No campo psicológico o
amadurecimento cerebral permite o desenvolvimento da cognição pela abstração e
hipotetização, possibilitando a construção de argumentação e a elaboração de
propostas, ponto de apoio para a educação pela pesquisa como estratégia para o
desenvolvimento de potencialidades e competências humanas. È importante
ressaltar que o adolescente busca latentemente de forma consciente ou
inconsciente contribuir para melhoria das condições de vida e por isso há
crises entre as gerações, pois tendem a criticar veementemente as construções
anteriores e questionar a validade, importância e abrangência das postulações
sócio-culturais das gerações que lhes precedem.

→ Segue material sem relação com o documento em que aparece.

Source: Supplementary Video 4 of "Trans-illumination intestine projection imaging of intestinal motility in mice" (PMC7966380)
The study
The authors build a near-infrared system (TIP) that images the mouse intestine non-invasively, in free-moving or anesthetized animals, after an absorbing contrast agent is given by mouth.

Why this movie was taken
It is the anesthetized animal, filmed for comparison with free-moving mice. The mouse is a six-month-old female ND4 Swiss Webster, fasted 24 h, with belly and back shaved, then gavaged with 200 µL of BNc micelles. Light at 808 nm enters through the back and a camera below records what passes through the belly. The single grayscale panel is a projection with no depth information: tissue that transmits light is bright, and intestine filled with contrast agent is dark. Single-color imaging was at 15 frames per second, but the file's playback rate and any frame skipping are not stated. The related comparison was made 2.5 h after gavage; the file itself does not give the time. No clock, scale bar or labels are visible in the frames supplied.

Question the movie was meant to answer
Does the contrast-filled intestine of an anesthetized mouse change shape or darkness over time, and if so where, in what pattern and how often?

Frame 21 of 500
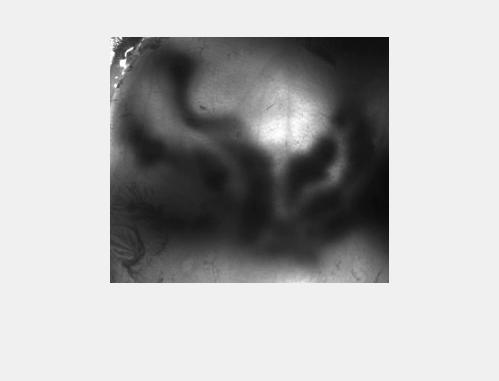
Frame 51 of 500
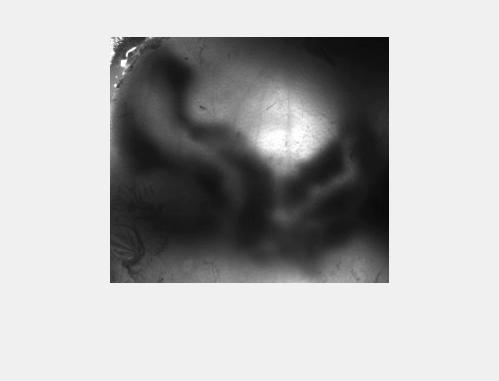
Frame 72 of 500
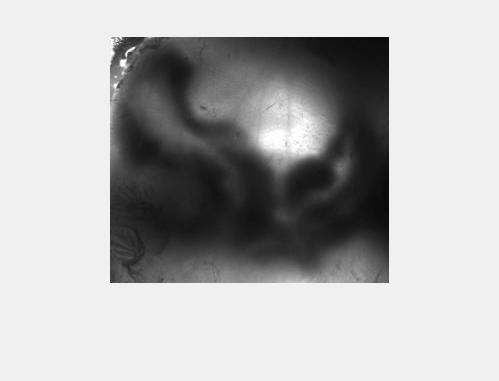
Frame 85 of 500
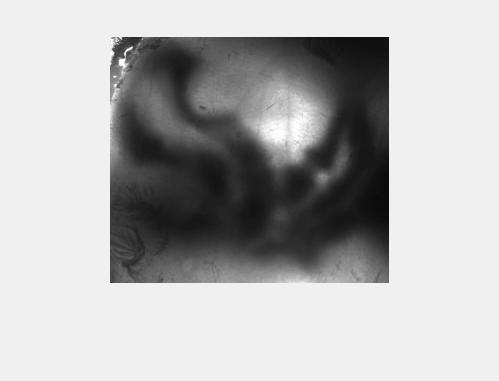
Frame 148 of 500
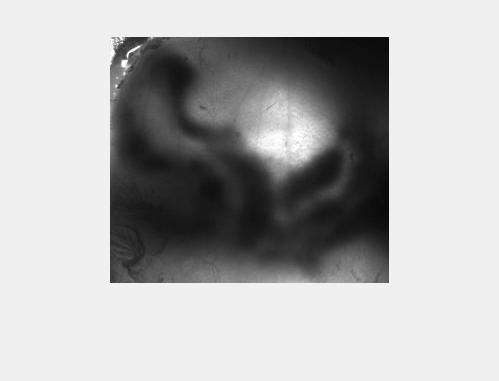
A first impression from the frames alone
Squeeze sites repeat over a longer pattern of about 100 frames: waists alternate between a cleft-side and a flank-side position at unequal intervals. Seen in the frames: the kymograph line through this loop shows two kinds of event. In one, the loop's edge beside the transparent region recedes, near frames 28, 128, 262, 357 and 457; the loop then shows a rounded pocket with a waist on its flank side. In the other, a pale break crosses the dark band, near frames 85, 220, 316 and 415; a small pocket is then cut off close to the cleft. From frame 220 the two kinds alternate at roughly 40 and 55-60 frames, so the same shape returns about every 95-100 frames (222, 314 and 414; 262, 357 and 457). Frames 128-220 break the strict alternation, as if an extra step fitted in. The notes describe a drift of about a tenth of the loop per cycle and jumps of about a quarter. Inference: sites drifting that way should realign after two to three cycles, which would give this longer repeat. Contractions would then form a staggered lattice in space and time, with a slow component near 9 per minute beside the 20 per minute rhythm if frames play at 15 per second. A staggered lattice is expected if a pacemaker wave is gated by a slower rhythm, but a single wave moving past fixed sites with different thresholds could also make it.

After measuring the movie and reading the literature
Gut squeezes form a drifting checkerboard
In one gut loop of this anesthetized mouse, 40 squeezes in 500 frames fall on a staggered checkerboard in space and time, a real pattern that the authors already plot and call segmentation.

The tests that would decide mechanism, nerve block and electrical recording, cannot be run on these files. One test that could be run came out against the claim: the slow peak's power in the real map lies inside the random-position null (0.215 against a 95% limit of 0.248). What survives is the arrangement of events.

The reader noticed that this gut loop does not pinch at one place at one rate. That is right. A brightness map along the traced loop shows 40 constrictions in a staggered checkerboard. Each wave steps toward the midline cleft by about 27 px per 15 frames, and on the next cycle, 40 frames later, the sites lie about 11 px toward the flank. All 40 of 40 events take different nodes of this lattice, and their position scatter, 3.2 px, is below 300 of 300 random-position simulations. The lattice does change somewhat during the movie, and only about four slow cycles were recorded.

The details need correction. Squeeze sites spread along the loop rather than alternating between two places. A fixed line is nearly revisited after 95 or 135 frames, which produces the reader's near-100-frame repeat and the "extra step". The slow period is 113-118 frames, beside 46.5 and 33. Breathing, every 20.7 frames, does not explain it: peaks agree in three map versions, and no locking was detected over 37 events. However, the 40-frame step is near two breaths and one run of six events keeps a similar breath phase.

Two of three other movies opened, both awake mice, show a checkerboard: Video 2 clearly, Video 3 roughly. Video 5 was not testable.

The source paper already has the pattern. Fig. 2d maps this video, and 24 of 24 patches I read from it pair with my events. The authors call it segmentation and cite work on two interacting pacemakers. Supplementary Fig. 11 plots peaks near 0.12, 0.33 and 0.45 Hz, matching this movie at 15 frames per second, though not at the 16.6 implied by Fig. 2d. Supplementary Figs. 9 and 13 were not viewed.

Gating by a slower rhythm is a published proposal but untested here. Neural alternation or two counter-travelling rhythms fit as well; fixed sites fit poorly. The one possible addition is drift of squeeze sites against the wave, and its direction depends on how events are linked. Real, ordinary and already plotted.

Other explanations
1) Enteric neural reciprocal inhibition, or local refractoriness and fluid displacement, giving a staggered pattern without a slow pacemaker. Fits the 40 events equally well; the needed test (nerve block) cannot be run. 0.30.
2) Two counter-travelling rhythms (46.5 and 33 frames) with the 118-frame term as their difference. Any two of the three peaks generate the third, so not separable. 0.15.
3) One wave passing fixed sites of different threshold. Against: sites spread over the loop and shift by about 11 px per cycle. 0.05.
4) Random positions with a minimum spacing on regular waves. Against: residual below 300 of 300 null runs. For: the real-map power ratio is inside the null. 0.03.
5) Breathing artefact. Against: same peaks in 3 of 3 map versions, no detected locking over 37 events. For: the 40-frame step is near two breaths and one run of six events keeps a near-constant breath phase. 0.02.

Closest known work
Nearest: PMC7966380 (source, opened): same video, same map. Left as new: only a numerical lattice description and the possible drift of squeeze sites.
PMC3989585 (Huizinga & Chen 2014, opened): segmentation as slow waves whose amplitude is modulated by a low-frequency rhythm of deep-muscular-plexus interstitial cells. Same proposed mechanism; no in vivo mouse lattice, and its examples include minute-scale clusters.
PMC7494877 (Parsons & Huizinga 2020, passages opened): waxing and waning with a lower sideband at frequency steps in lidocaine-treated intestine; here the upper sideband is larger, and its relation to segmentation is left open there.
PMC4740389 (passages opened): coupled-oscillator model that separates frequency-step modulation from low-frequency pacemaker modulation.
PMC4885742 (origin of segmentation, 2014): tried, not in the open collection. Huizinga 2015 AJP: title only. PMC7817771, PMC3088688: search results only.

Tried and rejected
Two alternating sites: replaced by a continuous spread. A 95-100 frame period: replaced by 113-118. Breathing as the cause: disfavoured, with a weak timing influence still possible. Spectral surrogate on the real map: came out against a significant slow peak. Video 3 traces: imperfect twice. Tests that cannot be run here: nerve block, electrical recording, longer recording of this mouse. Not done: lattice fit and null in Videos 2 and 3, bimodality test, Video 1.

No campo espiritual há uma busca interior, da auto-realização, da busca
do próprio eu. Geralmente, nesta fase há, também, busca pela identidade
religiosa que nem sempre está ligada a opção da família, em face de
transgressão natural a esta fase etária e, ainda, pelo interesse ao
desconhecido, pela necessidade do descortinar os mistérios ocultos. Por isso,
alguns adolescentes chegam a se envolver com práticas religiosas e seitas
obscuras.
O que é necessário entender no comportamento adolescente no pentagrama de
sua existência é que a rebeldia faz parte da natureza, ela conforma a própria
independência e autonomia intelectual. Portanto, o que o jovem adolescente precisa
é de liberdade, porém parametrizada por limites, pois a vida em sociedade é
precedida em regras sociais, algumas empíricas e outras racionalizadas na forma
da legislação do código civil. O importante é destacar a dualidade e os
antagonismos existentes em qualquer via, pois devemos lembrar que a gente
constrói a própria estrada depois ela se torna nosso caminho. Somos resultado
de nossas próprias ações e tudo que fizermos na teia de nossas relações
interpessoais interfere de nossas próprias vidas.